To do this, switch the multimeter to measure resistance, touch the first wire with one end, and find its pair with the second in turn. Write down or remember the resistance of the winding - we will need it.
Then, similarly, find the second pair of wires and fix the resistance. We got two windings with different resistance. Now you need to determine which one is working and which is launcher. Everything is simple here, the resistance of the working winding should be less than that of the starting one.
To start an engine of this kind, you will need a button or a start relay. A button is needed with a non-fixable contact and, for example, a button from a doorbell will do.
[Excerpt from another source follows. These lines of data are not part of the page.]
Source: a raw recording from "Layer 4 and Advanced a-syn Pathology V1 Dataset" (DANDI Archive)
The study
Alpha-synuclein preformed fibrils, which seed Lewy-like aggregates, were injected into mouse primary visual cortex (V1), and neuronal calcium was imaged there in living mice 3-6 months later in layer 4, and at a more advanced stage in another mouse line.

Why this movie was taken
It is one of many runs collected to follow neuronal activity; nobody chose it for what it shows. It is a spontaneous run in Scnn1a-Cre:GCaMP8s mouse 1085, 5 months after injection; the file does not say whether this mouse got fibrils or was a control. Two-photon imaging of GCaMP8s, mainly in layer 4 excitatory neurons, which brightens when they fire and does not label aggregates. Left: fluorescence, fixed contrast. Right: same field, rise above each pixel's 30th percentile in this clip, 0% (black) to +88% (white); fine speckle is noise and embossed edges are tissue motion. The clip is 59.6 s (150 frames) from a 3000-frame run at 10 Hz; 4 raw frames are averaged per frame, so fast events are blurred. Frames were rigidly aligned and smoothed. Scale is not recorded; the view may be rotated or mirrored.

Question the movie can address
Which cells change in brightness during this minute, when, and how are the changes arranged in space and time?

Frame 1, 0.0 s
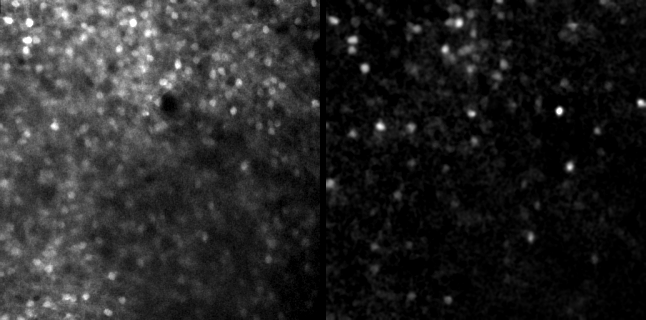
Layer 4 excitatory neurons in this patch of mouse V1 are sparsely active as the clip opens: a couple of dozen scattered somata sit clearly above their own baselines, while most show little or no rise. In the living cortex these cells receive visual input from the thalamus, excite one another and pass activity mainly to layer 2/3. Without a stimulus, recurrent input, ongoing thalamic drive and arousal still make them fire. Each spike opens voltage-gated calcium channels, and GCaMP8s brightens as it binds the calcium, so a bright soma reports recent spiking.

Resting fluorescence shows densely packed small cell bodies in haze that is probably neuropil plus out-of-focus cells. The round dark gap is probably a blood vessel, which lacks indicator. Cells are dimmer across the region beyond it, perhaps from weaker expression, overlying vessels or a tilted imaging plane, so few active cells there need not mean silence.

The strongest rises are in single, well-separated somata, including two in the dim region, while a looser group of weaker ones lies in the bright tissue. One frame cannot show whether that group fires together. The run can test the timing and grouping of activity, but not whether alpha-synuclein altered it, since aggregates are unlabelled and treatment is unknown.

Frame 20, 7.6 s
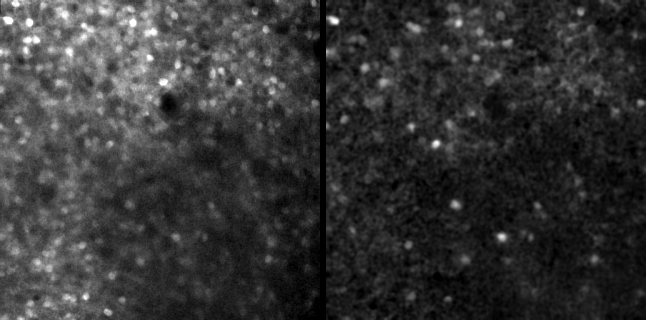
Layer 4 activity turns over from cell to cell: most somata that were strong at the start quiet within seconds while others take over. Of two neighbouring neurons across the bright tissue from the vessel, one fades by about 4 s while the other stays raised past 6 s. A third beside them is moderately raised from about 4.4 to 6 s, dips near 7 s and is strongest now, so it probably fired in two bouts. Another neuron near the vessel jumps by 4.0 s, then sinks gradually. GCaMP8s usually decays in well under a second or so, so glows lasting seconds probably reflect repeated spiking rather than one burst.

The loose group does not act as a unit, since one member fades by 2.4 s while another peaks around 5-6 s. In the dim region one soma fades, brightens again near 4 s, then declines, and two others are now active, so those cells are not silent.

A diffuse rise comes at 0.8 s, at 4.0 s and again now. Cells keep their positions through all three, so sideways tissue motion explains little of it. Shared neuropil input fits, though a small depth change is possible.

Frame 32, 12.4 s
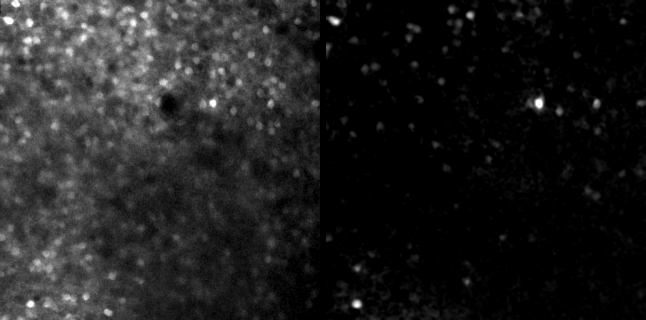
Layer 4 drops into a quiet moment after a brief, widespread rise, while one neuron beside the vessel fires hard through both. That neuron is slightly raised at 10.8 s, reaches the top of the scale by 11.6 s and holds there now, so its rise outlasts the shared one and probably reflects a burst or sustained spiking. The fainter spot touching it could be a co-active neighbour or spilled light.

At 11.6 s the bright tissue and the tissue around the vessel lift by about a fifth, but a cell-rich patch far from the vessel by only about a tenth. That unevenness fits indicator-filled neuropil driven by a volley of shared input better than a uniform change in illumination. By 12.4 s the background has fallen unusually low, and many somata raised since the start drop with it. A shift in imaging depth could also produce this swing, so the quiet is not certainly neuronal.

Turnover continues: the cell strongest at 7.6 s stays active to 11.6 s and is now faint, and the dim region's active somata have nearly all faded. A distant neuron near the field's edge has just lit up, with no sign of activity spreading to it through the cells between.

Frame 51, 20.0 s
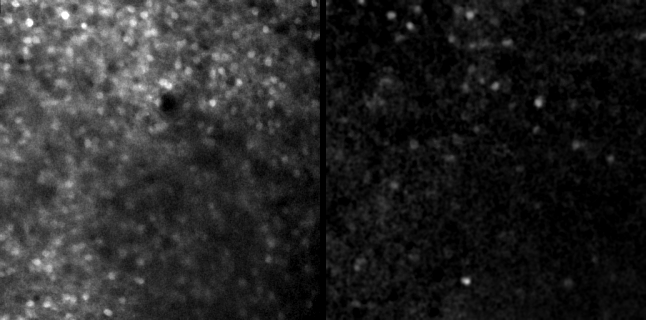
Layer 4 stays quiet overall until about 16 s, yet a few neurons keep firing through the lull, so their activity is not simply following the shared background. The vessel-side neuron remains near the top of the scale to 14.8 s, dips at 15.6 s, partly recovers until 17.2 s and is still modestly raised now. That is far slower than GCaMP8s decay, so its spiking is probably tapering unevenly rather than stopping at once. The spot touching it nearly vanishes by 14.8 s while the neuron itself stays bright, which favours a separate neighbour or process over spilled light.

The distant edge neuron dips near 13.2 s, is strong again by 14.4 s and has faded by 17.6 s, probably from separate bouts of spikes.

The diffuse signal returns by 16.8 s, peaks at 17.2 s, sinks again at 18.4 s and is modest now, perhaps as neuropil input resumes in bursts, though a depth shift could still contribute. New cells take over: two near neighbours in the bright tissue and one isolated soma in the dim region, which remains active now. Their wide separation gives no sign of a travelling wave.

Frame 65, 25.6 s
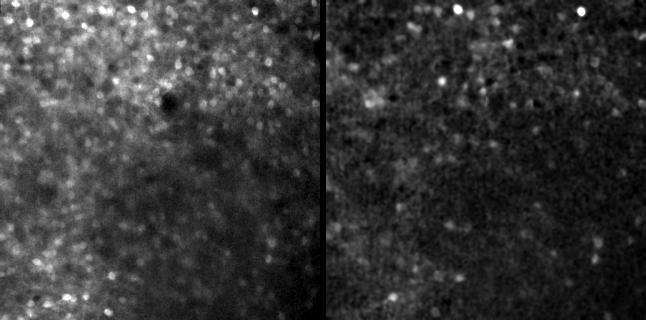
Layer 4 comes out of its lull through separate bouts in individual cells, first around the vessel and then elsewhere. The vessel-side neuron that had been tapering fades by about 21 s. A different neuron, abutting the vessel, has climbed since about 20 s, peaks at 22.0-23.2 s and is largely gone by 25.6 s, consistent with repeated spiking. Two close neighbours rise around 20.8-22.0 s, perhaps through shared input, but one is fading by 22.8 s while the abutting cell stays bright, so they are not locked together.

A neuron at the field's edge switches on between 22.8 and 23.2 s and stays at the top of the scale, consistent with repeated spiking. By 25.6 s a second edge neuron and an isolated soma between it and the vessel have flared. This order does not trace a steady wave, and the dim-region cell active at 20.0 s had already faded.

From 22.8 to 24.4 s a patch with fine strands, in the tissue beyond the vessel from the bright side, glows above its surroundings, probably active dendrites and axons. The wider background rises at 22.8 s, dips, then rises again now. Cells keep their positions, and most dark spots now are somata, bright at rest, that do not share the rise. Neuropil input fits this, though a depth change remains possible.

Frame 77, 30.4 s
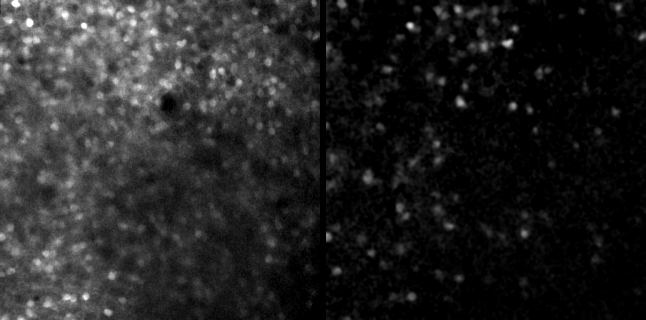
Layer 4 hands activity to a new set of neurons, with overlapping bouts rather than a clean switch. The two edge neurons stay near the top of the scale to about 28 s. One then fades to almost nothing by now, while the other is still at about half its peak. The isolated soma that flared with them dims from about 29 s and is weak now, so their bouts end separately.

A neuron a few cell widths from the vessel starts rising at 26.4 s, peaks near 28.0 s and remains raised. By 28.0 s a cell across the vessel and a more distant soma, already weakly active, have strengthened; both are still active. These overlaps could reflect shared input, but cells between them stay weak and their time courses differ. Two close neighbours beyond the vessel rise together around 29.6 s, and a dim-region soma is active now.

The background swings up at 28.0 and 29.6 s and drops sharply now, while several somata persist. Cells keep their positions through these swings, and the dark cell-sized spots at the high points are mostly somata, bright at rest, that do not share the rise. Neuropil brightening around quiet cell bodies fits this better than sideways movement, though a small depth change is not excluded.

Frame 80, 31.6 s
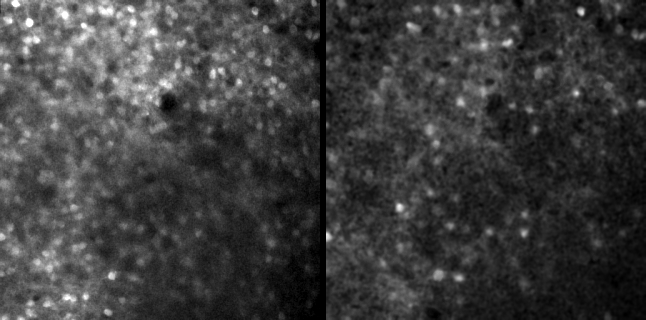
Layer 4 moves from a lull into another widespread rise within about a second, while individual neurons keep their own timing. The diffuse signal stays low at 30.8 s, begins returning at 31.2 s, most clearly beyond the vessel, and now covers the field, lifting bright and dim tissue alike by a fifth to a quarter. The vessel cannot rule out a change in illumination, since it has almost no signal to scale. A volley of shared input to neuropil would fit the rapid, initially uneven rise. Many of the scattered dark cell-sized spots are quiet somata that do not share it, and cells keep their positions, though a depth shift remains possible.

The neuron a few cell widths from the vessel, active since 26.4 s, stays raised through both phases and fades only slowly. One soma in the dim region appears by 30.8 s, holds to 31.2 s and is weaker now, so it declines as the background rises. Two neighbours at the margin of the dim region and an isolated soma near the field's edge stand out above the haze now. Their separation suggests scattered recruitment, not spread from cell to cell.

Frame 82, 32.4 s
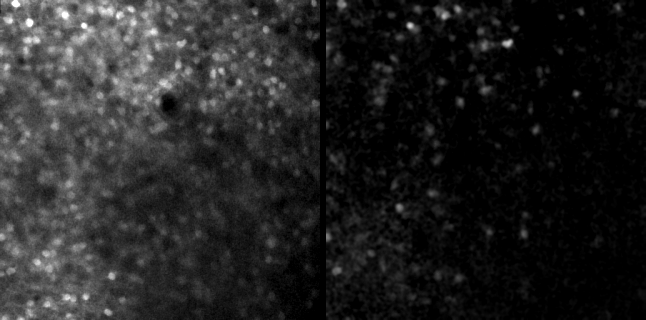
Layer 4's widespread rise collapses within 0.8 s, leaving scattered neurons still active. The diffuse signal is already weaker at 32.0 s and nearly gone now, with a faint remnant in the bright tissue away from the vessel. Neuropil calcium clearing after a brief volley could fall this fast, since GCaMP8s is a quick sensor. The resting pattern of cells and gaps changes no more than it usually does over such an interval, so nothing points specifically to a depth shift, though a small one cannot be excluded.

Somatic activity does not simply follow this drop. In the bright tissue, one soma keeps most of its brightness while its near neighbour dims steadily, and a third, farther out, is stronger now than at 32.0 s. These differences favour cell-specific spiking over a uniform optical change. The isolated soma near the field's edge is still at full strength at 32.0 s, as the background falls, and halves only now, consistent with a brief burst. The two neighbours at the dim region's margin fade along with the background, so their apparent recruitment at 31.6 s may have been partly inflated by the shared rise.

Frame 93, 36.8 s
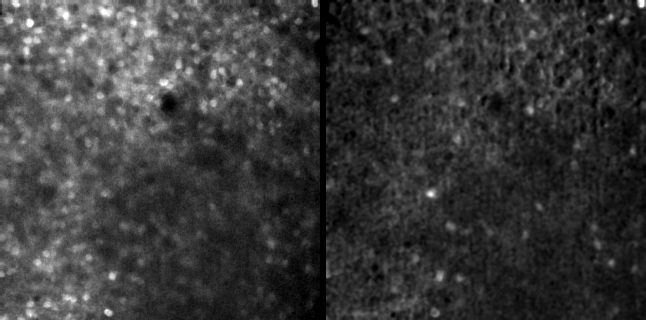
A layer 4 neuron in the lower-density tissue far from the vessel fires a strong bout. It rises by 33.2 s, reaches the top of the scale by 33.6 s, holds through 34.8 s, then declines and is only modestly raised now, as expected if a burst of spikes was followed by weaker firing. A close neighbour brightens by 33.6 s and fades sooner. The two may share input, but their unequal courses argue against tight coupling.

Near the vessel, two neighbours on one side and a soma across it are raised around 34.0-34.4 s, while the bright-tissue soma from 32.4 s slowly fades.

The background returns by 33.6 s, falls almost to nothing at 35.2-36.0 s, and is back now with embossed edges, so tissue movement probably contributes to this swing. Against that, one isolated soma at the margin of the dim region, undetectable at 36.0 s, now stands well above its surroundings, which favours a fresh burst in that cell.

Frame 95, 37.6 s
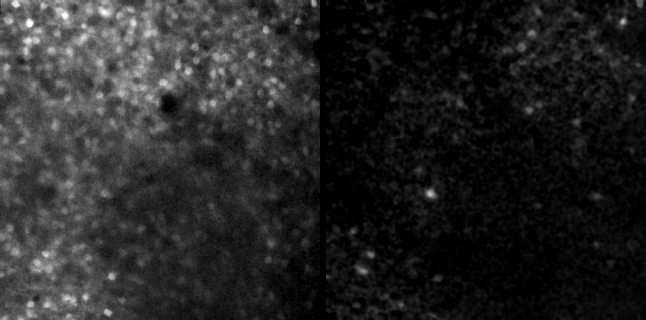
The soma at the margin of the dim region confirms its burst: it grows stronger at 37.2 s as the shared background falls, and has dropped by about a third now. A passing depth shift would be unlikely to brighten one cell while its surroundings dim, so this is probably a short run of spikes, with calcium now beginning to clear or firing beginning to slow.

Other layer 4 neurons follow their own timing. Two close neighbours across the vessel stand out together at 37.2 s, then both weaken, one more than the other. Two weaker somata in the bright tissue last through 37.2 s and are nearly lost now. In the separate cell-rich patch far from the vessel, two nearby neurons flare only now, perhaps through shared local input.

The diffuse signal falls in two steps, and the embossed edges are mostly gone by 37.2 s. Settling tissue could explain much of the first drop, while waning neuropil activity or a remaining depth change could explain the second.

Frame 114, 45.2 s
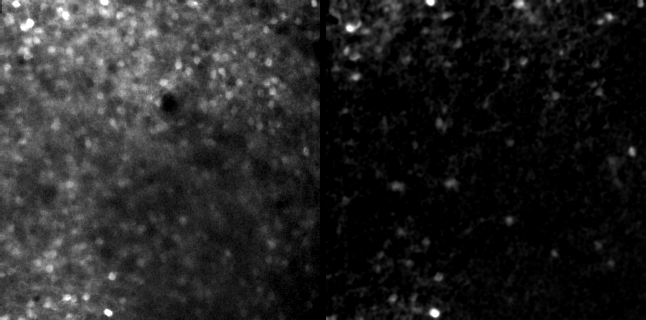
Layer 4 sinks into its quietest stretch so far, then restarts through a few separate neurons before the shared background returns. At 38.0 s the bright tissue alone lifts by about a sixth while the dim region is already falling, too uneven for a change in illumination; local neuropil input fits, although the tissue shifts then too. The margin soma weakens by 38.4 s, and the flare of two neurons in the cell-rich patch is over, so it was brief. Around 40.0 s a loose cluster at the far end of the bright tissue is active, and a soma at the field's corner reaches the top of the scale. By 41.6 s that corner soma is weak and almost no other cell stands above baseline. The cell bodies stay sharply visible at rest, so the plane is not lost. Reduced shared input is likely, though a small depth change could deepen the lull.

By 42.4 s an edge neuron beside the dim region fires strongly, with scattered weaker cells, while the background is still low. That favours real spiking; it lasts to 44.0 s and is weaker now. A neuron bordering the cell-rich patch climbs from 42.4 s to the top of the scale by 44.8 s, probably as repeated spikes accumulate calcium.

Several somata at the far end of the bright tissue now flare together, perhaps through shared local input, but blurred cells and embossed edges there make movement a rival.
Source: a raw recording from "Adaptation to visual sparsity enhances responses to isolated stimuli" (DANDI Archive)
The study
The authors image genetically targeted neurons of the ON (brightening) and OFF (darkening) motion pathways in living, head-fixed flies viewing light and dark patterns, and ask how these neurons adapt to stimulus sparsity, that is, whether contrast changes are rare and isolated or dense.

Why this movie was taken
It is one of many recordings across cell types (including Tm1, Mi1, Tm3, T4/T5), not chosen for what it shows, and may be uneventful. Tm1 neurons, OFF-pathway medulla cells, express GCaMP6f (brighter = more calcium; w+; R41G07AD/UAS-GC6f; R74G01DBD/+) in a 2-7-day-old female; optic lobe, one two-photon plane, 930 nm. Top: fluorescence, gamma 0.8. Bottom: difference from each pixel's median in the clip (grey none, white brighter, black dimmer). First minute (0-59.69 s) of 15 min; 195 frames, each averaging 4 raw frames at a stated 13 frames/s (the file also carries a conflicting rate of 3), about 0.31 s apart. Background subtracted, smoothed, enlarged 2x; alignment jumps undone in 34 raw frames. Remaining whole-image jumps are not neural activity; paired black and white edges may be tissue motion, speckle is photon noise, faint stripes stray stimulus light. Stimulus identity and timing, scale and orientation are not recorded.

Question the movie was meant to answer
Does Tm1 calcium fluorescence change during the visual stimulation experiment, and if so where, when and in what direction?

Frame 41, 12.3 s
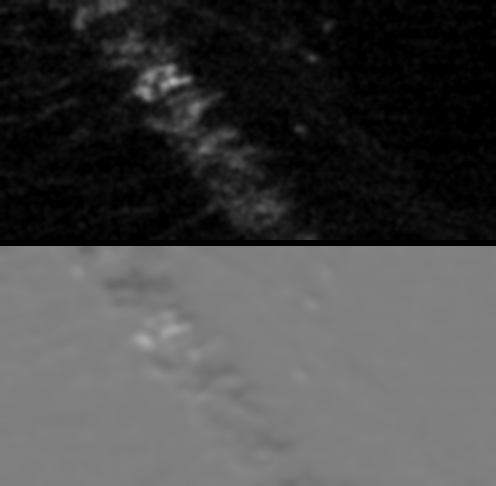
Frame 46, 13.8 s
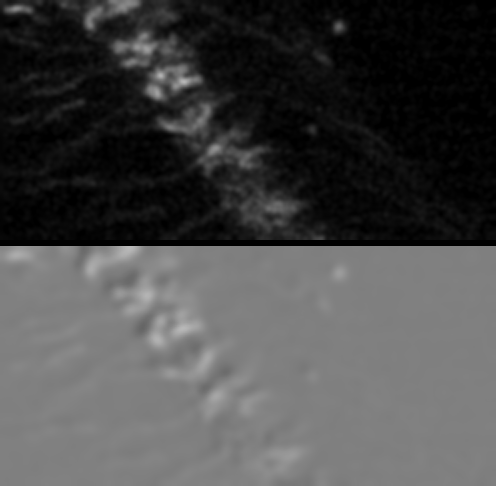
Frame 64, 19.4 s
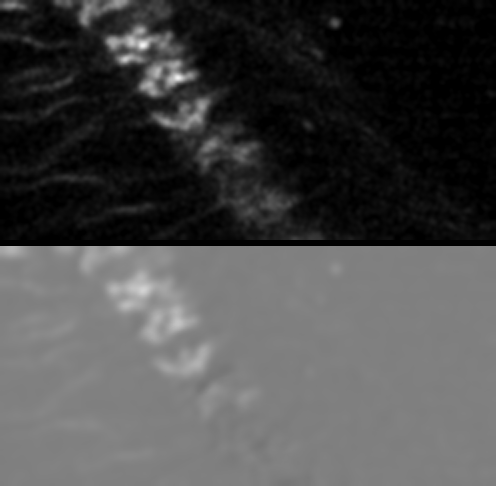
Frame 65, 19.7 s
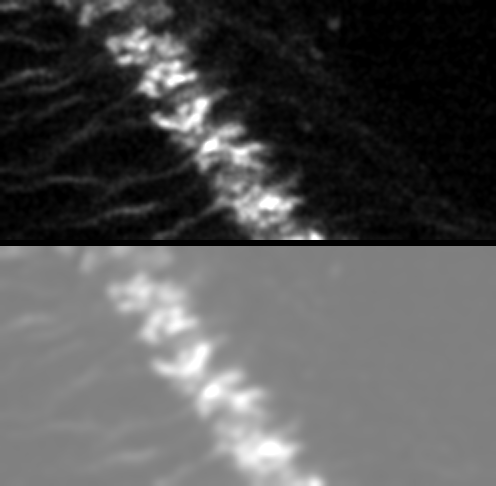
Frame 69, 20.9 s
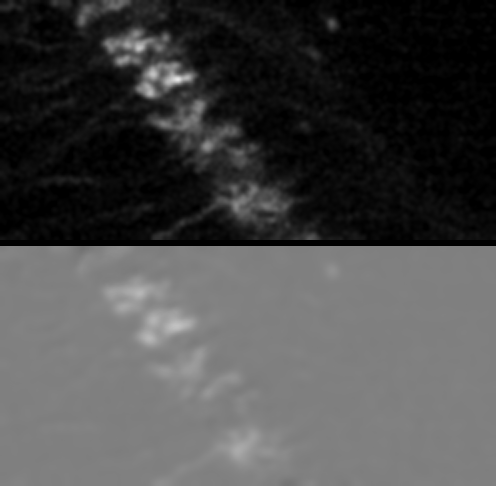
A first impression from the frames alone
Shared response strength seems to repeat every four passes (about 24 s): weak, moderate, strong, strong. The notes establish that sweep direction alternates, but not that strength follows a longer cycle. Frames and notes together give: 7.4 s weak, 13.2-13.5 s moderate, 19.7 s strong, 25.5 s strong, 32.0-32.3 s weak, 37.8 s moderate, 44.0 s strong, 49.5-49.8 s strong, 56.0-56.3 s weak again. Passes in one direction therefore differ from the next pass in that direction and resemble the one after it. Inference: the stimulus may have four conditions, such as two directions by two contrasts or pattern types. A two-cycle alternation in Tm1 gain is possible but less likely. Steady adaptation or bleaching would give a monotonic trend instead. Only two full cycles are seen, strength is judged by eye, and the 49.5-49.8 and 56.3 s frames are known here only from the notes.

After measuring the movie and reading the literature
Four-pass cycle is probably light versus dark sweeps
In one fly, neurons tuned to darkening respond weakly to two sweeps of a moving pattern and strongly to the next two, while brightening-tuned cells in a second fly do the opposite on the same schedule (and partly so in a third), so the cycle most likely reflects light and then dark patterns on the screen.

The stimulus file, the rest of the 15 min, and a second Tm1 fly with this rhythm were not available, so the cause below is inferred.

A signal sweeps along the Tm1 band about every six seconds and reverses direction each time. The first reader saw a longer cycle in sweep strength. In this one fly that is right: over nine passes peak dF/F is 1.01, 1.46, 3.10, 3.99, 1.97, 1.57, 3.63, 4.38, 1.64, all four strong passes exceed all five weak ones, and 7 of 7 boxes agree, with ratios of 1.9-3.0. Autocorrelation is 0.82 at 24.3 s. The 'weak then moderate' step reverses in the second cycle, so the order is weak, weak, strong, strong. Some single-box integrals do not separate.

Processing is unlikely to have produced it. Clipping understates strong passes; the cycle survives in unsaturated pixels and the unregistered panel; window means, which depend less on the 0.31 s frame averaging, still separate; the Tm1 baseline does not cycle.

Two movies of ON-pathway cells from other flies share the rhythm. Tm3, also filmed from time zero, has the same 24.3 s period; Mi1 has 24.0 s and aligns to within about a second once its clip offset is added. Tm3 is weaker on the Tm1-strong passes in 8 of 8 blocks with each of three baselines, though its passes do not always separate fully (local dF/F p = 0.087) and its rank correlation with Tm1 is weak. Mi1 is lower in total brightness on those passes in 8 of 8 blocks, but mostly because its baseline cycles: with local dF/F only 1 of 8 blocks is inverted. The transient inversion therefore rests mainly on one Tm3 fly.

Because Tm1 prefers darkening and Tm3 brightening (established knowledge), I infer light in two directions, then dark in two directions: stimulus origin about 93%, polarity about 80%. A contrast-strength cycle (12%) should move both classes together. Edges or bars is open: Tm3 lags about 0.3 s on inferred dark passes, Mi1 does not. The weak Tm1 response on inferred light passes may be a trailing edge, or the response to sparse light that the abstract reports.

The nearest opened paper, PMC8371135, reports Tm1 responses to OFF but not ON bars. Opening with moving ON and OFF edges is reported practice in PMC13211874. Three other movies, two of them Tm1, carry different rhythms and test nothing here. The finding is real in this fly and ordinary.

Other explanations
1. Two directions by two contrast strengths or pattern types without polarity reversal: fits Tm1 alone and Mi1 local dF/F; opposed by Tm3 going the other way in 8 of 8 blocks. About 12%.

2. Intrinsic two-cycle alternation of Tm1 gain: opposed by the same period and phase in a Tm3 fly and a Mi1 fly, and by Tm3's opposite sign. About 3%.

3. Behavioural state: would not be expected to align across flies; behaviour not recorded. About 2%.

4. Sampling, saturation, focus, registration or bleaching: 7 of 7 boxes, five measures, unsaturated and unregistered checks. About 2%.

5. Edges versus bars (within the main explanation): unresolved. Tm3 same-direction half-rise intervals alternate 12.5 and 11.9-12.0 s, so Tm3 is about 0.3 s late on inferred dark passes, as a trailing bright edge would give. Mi1 shows no alternation, and Tm1 half-rise and centroid disagree in sign.

6. Why Tm1 responds at all on inferred light passes: trailing dark edge, screen reset, or the positive response to sparse light in the source abstract. Not separable.

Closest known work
Nearest opened paper: PMC8371135 (passages opened). GCaMP6f in Tm1, Tm2, Tm4 and Tm9 axon terminals; all respond positively to OFF bars, and Tm1 did not respond to ON bars. Same: Tm1's OFF preference. Differs: here Tm1 also responds, at about a third to a half the size, on passes inferred to be light. That is covered in general terms by the source abstract (record opened), so nothing clearly new is left beyond the schedule.

PMC13211874 (passages opened): T4/T5 recordings always started with ON and OFF edges moving in four directions, for ROI selection. Same: polarity-by-direction opening stimulus as ordinary practice. Differs: another paper, T4/T5, four directions.

PMC5737883 (passages opened): background on ON and OFF pathway inputs; not a direct match.

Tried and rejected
Bleaching or baseline trend: no Tm1 baseline cycle. Saturation: unsaturated pixels keep the cycle. Registration: left 400 px of the unregistered panel keeps it. Direction: opposite-direction neighbours have like strength. Speed: similar slopes in 7 of 9 passes, two discordant. Tm1 772 and 920 as replicates: different time courses, not tests. My first version leaned on Mi1 as an equal second witness; the baseline check shows that its inversion is largely tonic, so it now counts as partial, and polarity is lowered from 90 to 80%. Bar-versus-edge latency: Tm3 positive, Mi1 null, Tm1 ambiguous.

Now we connect the engine and the button according to the scheme: But the excitation winding (OV) is directly supplied with 220 V. The same voltage must be applied to the starting winding (PO), only to start the engine for a short time, and turn it off - this is what the button is for ( SB).
We connect the OB directly to the 220V network, and connect the software to the 220V network through the SB button. 
- ON - starting winding. It is intended only for starting the engine and is activated at the very beginning, until the engine starts to rotate.
- OV - excitation winding. This is a working winding that is constantly in operation, and it rotates the engine all the time.
- SB - a button with which voltage is applied to the starting winding and, after starting the motor, turns it off.
After you have made all the connections, it is enough to start the engine from the washing machine. To do this, press the SB button and, as soon as the engine starts to rotate, release it.
In order to reverse (motor rotation in the opposite direction), you need to swap the contacts of the software winding. This will cause the motor to rotate in the opposite direction.
Everything, now the motor from the old washer can serve you as a new device.
Before starting the engine, be sure to fix it on a flat surface, because its rotational speed is quite large.